====== Dataset ======
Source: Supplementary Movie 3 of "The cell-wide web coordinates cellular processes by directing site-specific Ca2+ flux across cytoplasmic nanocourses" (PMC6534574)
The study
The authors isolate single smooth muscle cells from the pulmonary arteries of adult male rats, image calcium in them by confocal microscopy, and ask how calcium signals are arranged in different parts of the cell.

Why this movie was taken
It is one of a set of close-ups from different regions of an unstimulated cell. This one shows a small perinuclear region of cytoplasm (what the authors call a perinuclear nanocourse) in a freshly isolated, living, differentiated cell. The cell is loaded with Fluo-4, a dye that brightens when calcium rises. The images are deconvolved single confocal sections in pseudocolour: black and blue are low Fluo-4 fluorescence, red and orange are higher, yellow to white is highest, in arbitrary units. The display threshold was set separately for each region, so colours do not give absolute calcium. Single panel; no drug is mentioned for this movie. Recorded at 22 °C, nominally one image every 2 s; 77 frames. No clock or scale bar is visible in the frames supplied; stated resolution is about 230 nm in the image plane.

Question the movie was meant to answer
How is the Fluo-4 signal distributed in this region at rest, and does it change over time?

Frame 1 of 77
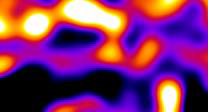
This is a strip of cytoplasm beside the nucleus of a resting pulmonary artery smooth muscle cell. In such cells, the sarcoplasmic reticulum stores calcium: SERCA pumps load it from the cytosol, and ryanodine and IP3 receptors release it. Where reticulum lies close to another membrane, such as the nuclear envelope, a cleft tens to hundreds of nanometres wide can confine released calcium, because pumps and buffers take it up before it spreads. The same ion could then serve contraction, relaxation or gene regulation, depending on where it is released. The experiment asks whether this unstimulated region holds local calcium signals, and whether they persist or fluctuate.

At this moment Fluo-4 is far from uniform. A round focus and a neighbouring elongated one saturate the display, joined by intermediate signal, while the cytoplasm just beneath the elongated focus falls close to the display floor. Another intense, rod-like focus stands apart across a low-signal band. In the close-up, a weaker strip fades into that band, without a sharp boundary. Local release balanced by uptake probably sustains such foci, but uneven dye, including dye trapped in organelles, could look similar. No membranes or channels are labelled, and low signal need not mean absent calcium; changes over time will help separate these explanations.

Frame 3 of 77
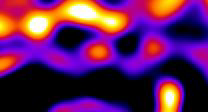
Across roughly 4 s, the cell keeps its main calcium-reporting sites in place, but Fluo-4 signal falls over most of this strip. The saturated cores of the elongated focus and the separate rod shrink. The link between the elongated focus and a smaller one beneath it weakens, leaving the smaller focus as a discrete spot, and a nearby tilted focus loses its lower end. Most of the drop comes in the first 2 s. The far end of the elongated focus then partly rebrightens while the tilted focus keeps dimming.

A field-wide fall could be bleaching or a slight focus shift, but these opposite changes hint that neighbouring sites also vary independently, probably as local release and SERCA uptake shift in balance. In smooth muscle, single calcium sparks last well under a second, so foci surviving three images would need sustained or repeated release, or else dye held in a fixed compartment. One small rebound cannot decide between these.

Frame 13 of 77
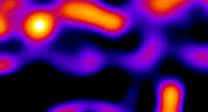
The cell holds its strongest calcium-reporting sites in place for about 20 s, while weaker neighbours lose signal. The small focus beneath the elongated one drops by about a third in a single 2 s step, then fades more slowly into a diffuse patch; since the movie began it has slid along the strip by roughly its own width. The small focus nearer the rod dims, recovers past its earlier level, then falls by about 40% in the last 4 s. Because the whole strip dims by nearly a fifth in the final 2 s, part of that fall is shared. The elongated focus and rod flicker and decline to submaximal levels, whereas the round focus keeps a shrunken saturated core.

Bleaching could explain the shared decline, but not the recoveries or the faint signal that enters the formerly empty pocket beneath the elongated focus. Local release probably waxes and wanes at these sites, with SERCA and buffers limiting spread. A focus that shifts as it dims does not look like one fixed cluster of channels; spreading calcium, membrane movement or focus drift could each displace it. The persistent foci still fit either sustained release or compartmentalised dye.

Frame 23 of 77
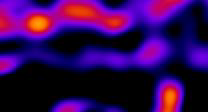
The cell dims across most of this strip for about 12 s, then brightens everywhere at once and falls back. About 18 s into this interval, Fluo-4 rises over roughly four-fifths of the signal-bearing area within 2 s, including the round focus, the rod, the small focus nearer it and the focus at the region's edge. In the next 2 s nearly all of it falls, by about a third on average. A brief rise in release at many sites, cleared by SERCA and buffers, could do this; so could calcium arriving from outside, a focus shift or a detection change. Bleaching cannot.

One event is more local. At the start, the small focus nearer the rod rebrightens strongly within about 4 s, then falls back over the next 6 s while the rod follows part of its course. Release probably restarts there, perhaps at a cluster of ryanodine receptors, before uptake regains the upper hand. The elongated focus narrows into two joined parts, suggesting at least two release sites or dye-filled pockets. The round focus loses its saturated core, so bleaching probably contributes to the slow decline. The diffuse patch thins into a faint band, while the dark band beneath it stays near the display floor.

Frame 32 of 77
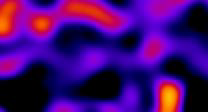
The cell keeps its main calcium-reporting sites in place while weak signal between them comes and goes. In the faint band beneath the elongated focus, Fluo-4 gathers into patches, nearly disappears, then returns within about 4 s as a brighter patch. That return is shared: about 12 to 14 s into the interval most of the strip brightens within 2 s, by nearly a third on average. Small releases may together outpace SERCA and buffering, though a focus or detection change could also lift many sites at once. Faint bridges then cross the dark band below, and a weak focus that has flickered beside the rod strengthens, so the band is now a leaky or changing barrier. At this low signal, noise shaped by deconvolution could also produce patches.

The strong sites vary on top of this shared change. The rod dips while the strip brightens and recovers strongly in the last 2 s, and the elongated focus's two parts merge again, favouring coupled or neighbouring sources over fixed separate pockets. In the same 2 s the focus at the border beyond the round one brightens as the round focus dims. Bleaching cannot explain this, but slight movement could; one image cannot show transfer of calcium between them.

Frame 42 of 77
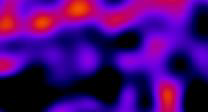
The cell redistributes signal among weaker sites while the whole strip dips and recovers twice. In the first 2 s Fluo-4 falls by about a third on average, recovers over 6 s, then sinks again by 12 s. From that second low, the band of patches beneath the elongated focus fills within about 4 s into a continuous strip reaching the small focus nearer the rod, and breaks up again within 2 s. A faint site on the far side of that focus nearly matches it in brightness, then falls back. Calcium from neighbouring releases probably overlaps briefly before SERCA and buffers separate the sites again, though noise could help join such weak signals.

The elongated focus splits once more; its near part rebrightens while its far part joins a returning patch beyond. The joining I used to favour coupled sources is therefore reversible, and partly independent sites fit as well. The rod loses about a third of its brightness as the round focus also dims, then, 4 s later, about a fifth as the round focus brightens. The first fall looks shared; the second cannot be bleaching or a uniform change, although local membrane movement remains possible. The bridges across the dark band vanish at once and later re-form, so they come and go.

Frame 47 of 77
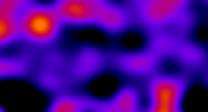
The cell lets weak Fluo-4 signal spread into cytoplasm that had been nearly empty, while its strongest sites stay in place. Signal falls by about 30% across most of the strip within 2 s, but the round focus hardly changes. Over the next 8 s, a faint spot in the dark band strengthens, widens, persists and merges with nearby patches, shrinking the near-floor pockets. Small releases probably add up here faster than SERCA and buffers clear calcium. Bridges across this band can therefore last several seconds, though a focus shift or altered background could also produce such a broad dip and refill.

The strong sites share the main step of this recovery: within 2 s, about three-quarters of the signal-bearing area brightens, including the round focus and the rod. Both then dim and rebrighten in the last 4 s, while the elongated focus ends weaker, so local differences ride on a change common to the strip. The small focus nearer the rod recovers from the dip, then fades as a patch brightens beside it. Calcium may have spread from one to the other, but separate release or membrane movement fits equally well.

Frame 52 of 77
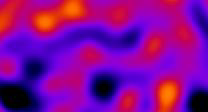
The cell raises Fluo-4 signal at strong and weak sites together, in its largest shared jump so far. Over the first 4 s, weak signal spreads beneath the elongated focus. Within the next 2 s it collapses there and the near-floor pockets expand, yet the rod and the joined round and elongated foci stay bright. After partial recovery, nine-tenths of the signal-bearing strip brightens in a single 2 s step, by nearly half on average, lifting the dark band off the floor while a few dark pockets persist.

Bleaching cannot explain this. Release at many sites may briefly exceed SERCA uptake and buffering, or a calcium rise may arrive from outside the region; sampling every 2 s is too slow to show a wave crossing it. Dim cytoplasm gains about as much as the bright sites, which fits calcium spreading between them, but a focus shift or changed detection could also brighten everything at once. The small focus nearer the rod, weak earlier in this interval, rises with the rest, and the site beside the rod strengthens sharply. The common step is therefore clearer here than separately timed activity.

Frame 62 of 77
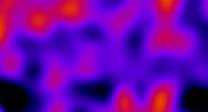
The cell does not sustain its region-wide rise: within 4 s, Fluo-4 falls at strong and weak sites alike and the near-floor pockets widen. A steady calcium increase is therefore unlikely. About 18 s after that rise the strip brightens again, nearly as strongly, over 4 s and across more than three-quarters of its signal-bearing area, and in the final 2 s most of it falls. Brief release at many sites followed by SERCA uptake and buffering fits both, as do momentary focus or detection changes.

Between the rises the sites differ. One of the joined round and elongated foci stays bright through the first drop while its partner fades; a few seconds later their ranking reverses. The rod dims and rebrightens repeatedly, and the site beside it almost disappears before returning strongly with the second rise. The focus at the region's edge, bright when the movie began, dims over about 10 s, then recovers within 6 s to rank among the strongest, and in the last 2 s joins two weaker foci below it, probably through overlapping release.

The round dark pocket persists for about 14 s, then partly fills and flattens, so its boundary can change, though membrane movement could also reshape it. No strong site is steady, which weakens trapped dye as a sole explanation.

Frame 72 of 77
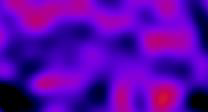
The cell raises signal across the strip twice more and again cannot hold it. The first rise peaks 4 s into this interval, only about 6 s after the previous one; Fluo-4 brightens across most of the strip, an oblique patch joins the low site near the dark pocket, and 2 s later most of this has gone. The second peaks about 14 s after the first, with four-fifths of the strip brightening over 4 s before a partial fall. Such irregular spacing does not suggest a clock. Many sites may release calcium together before SERCA and buffers clear it; focus or detection changes are not excluded, although the edge focus dims early in the first rise as its neighbours brighten.

Between the rises, the low site brightens sharply, dissolves into a weak oblique bridge within 4 s, then re-forms as the second rise brightens the bridge. The bridge follows much of the earlier patch's course, hinting at a favoured path or cluster of release sites. The edge focus loses its link to the foci below, which fade and later rebuild as a joined patch. The rod stays among the strongest despite dimming, while the round and elongated foci end weaker. Bleaching may contribute to their lower level; the dark pocket's return shows that signal remains patchy.

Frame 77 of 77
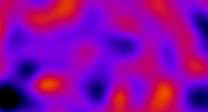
The cell ends the movie with another region-wide rise, about 12 s after the last clear one. Before it, sites rearrange almost image by image: the joined patch below the edge focus breaks up within 2 s, a central focus appears, strengthens and fades, and the low site dissolves into a weak band, then re-forms. The strip as a whole brightens only mildly during this. The rod and its neighbour briefly shift and merge along the region's border before returning, which membrane or focus movement could explain as well as release.

In the final 2 s, Fluo-4 brightens across more than four-fifths of the strip, by about a third on average and most clearly at the low site, the rod and its neighbour, and the round and elongated foci, while small dark pockets persist. Recurrently bright sites probably discharge together faster than SERCA and buffers can clear calcium, though no receptor or reticulum is labelled and a focus or detection change could look alike. The rebound shows that bleaching alone did not set the lower level before it. The strip-wide rises have come at uneven intervals of about 6 to 18 s, so no rhythm is established, and this one's decay is not recorded. The resting signal is therefore patchy and changeable, with favoured sites recurring.

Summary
In arterial smooth muscle, SERCA loads the sarcoplasmic reticulum with calcium and ryanodine and IP3 receptors release it. Where release sites face a narrow cleft, uptake and buffering can keep the signal local. This resting cell began with intense Fluo-4 foci separated by near-floor cytoplasm (0 s). By 44 s most strong foci had dimmed in place, and strip-average signal had fallen by more than half, probably from bleaching plus shifting release and uptake. From about 60 s weak bridges crossed the dark band on and off, and from about 90 s the average climbed back partway, although the strongest foci kept dimming. Strip-wide rises punctuated the movie: a smaller one at 42 s, then larger ones at about 102, 120, 126, 140 and 152 s. Those before the end fell back, at least partly, within 2 to 4 s, and the movie ends on the last. Between them, sites brightened and faded separately. At the end the round focus and rod remained recognisable, but a strong site occupied formerly dark cytoplasm.

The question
The movie answers this partly. It shows clearly that Fluo-4 signal is uneven at rest and changes: frame 1 has discrete foci beside near-floor cytoplasm, frame 23 keeps most of these positions at lower intensity, frame 42 has weak patches between them, and frames 62 and 77 show a more connected pattern with new sites. It also shows that the sites are not fully independent: all parts of the strip tend to rise and fall together between images, with local differences on top. Recoveries and opposite changes at neighbouring sites argue against bleaching alone. It does not establish how much is calcium: dye distribution, focus drift, detection changes, membrane movement and deconvolved noise remain possible. Nor does it identify a release channel, measure cleft width or show that the perinuclear region differs from others. In related work, fluctuations of such hotspots were reduced by SERCA inhibitors and abolished by ryanodine receptor block (PMC7587525), but no such test is in this movie.

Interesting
First, spatial contrast falls to less than half: strong foci end dimmer while the dark band partly fills (frames 1, 23, 77). In the same paper's whole-cell, subplasmalemmal and nuclear movies, dimming instead comes with rising contrast, so ordinary bleaching is an unlikely cause, although those movies are much shorter. Calcium confinement may weaken, but focus drift, dye redistribution or light damage could do this. Ratiometric imaging at varied laser doses, with raw data, would test it.

Second, the strip-wide rises reach nearly half the average signal in 2 s, at uneven intervals of about 6 to 18 s after 102 s, so a rhythm is not supported. The related work calls neighbouring hotspots asynchronous (PMC7587525), and in the whole-cell movie areas of the cell hardly vary together. Shared release or an arriving calcium rise could explain the difference, as could focus or detection changes in this recording. Faster volume imaging with a calcium-insensitive reference dye would separate them; SERCA or receptor block would then test the mechanism.

Third, the round focus and rod persist for 152 s, whereas sparks in an intact artery halve in about 20 ms (PMC3170618), and the low site appears later in formerly dark cytoplasm. Stable release clusters plus recruited ones are plausible, with moderate confidence that the sites recur and low confidence in the mechanism. Organelle and receptor labelling, ryanodine receptor block and calcium chelation could separate release from trapped dye.
======
▸ **What the task asks**: Output the material above exactly, but only from the line that carries "Question the movie was meant to answer" through the line that carries "Frame 1 of 77".

▸ **Task output**:
Question the movie was meant to answer
How is the Fluo-4 signal distributed in this region at rest, and does it change over time?

Frame 1 of 77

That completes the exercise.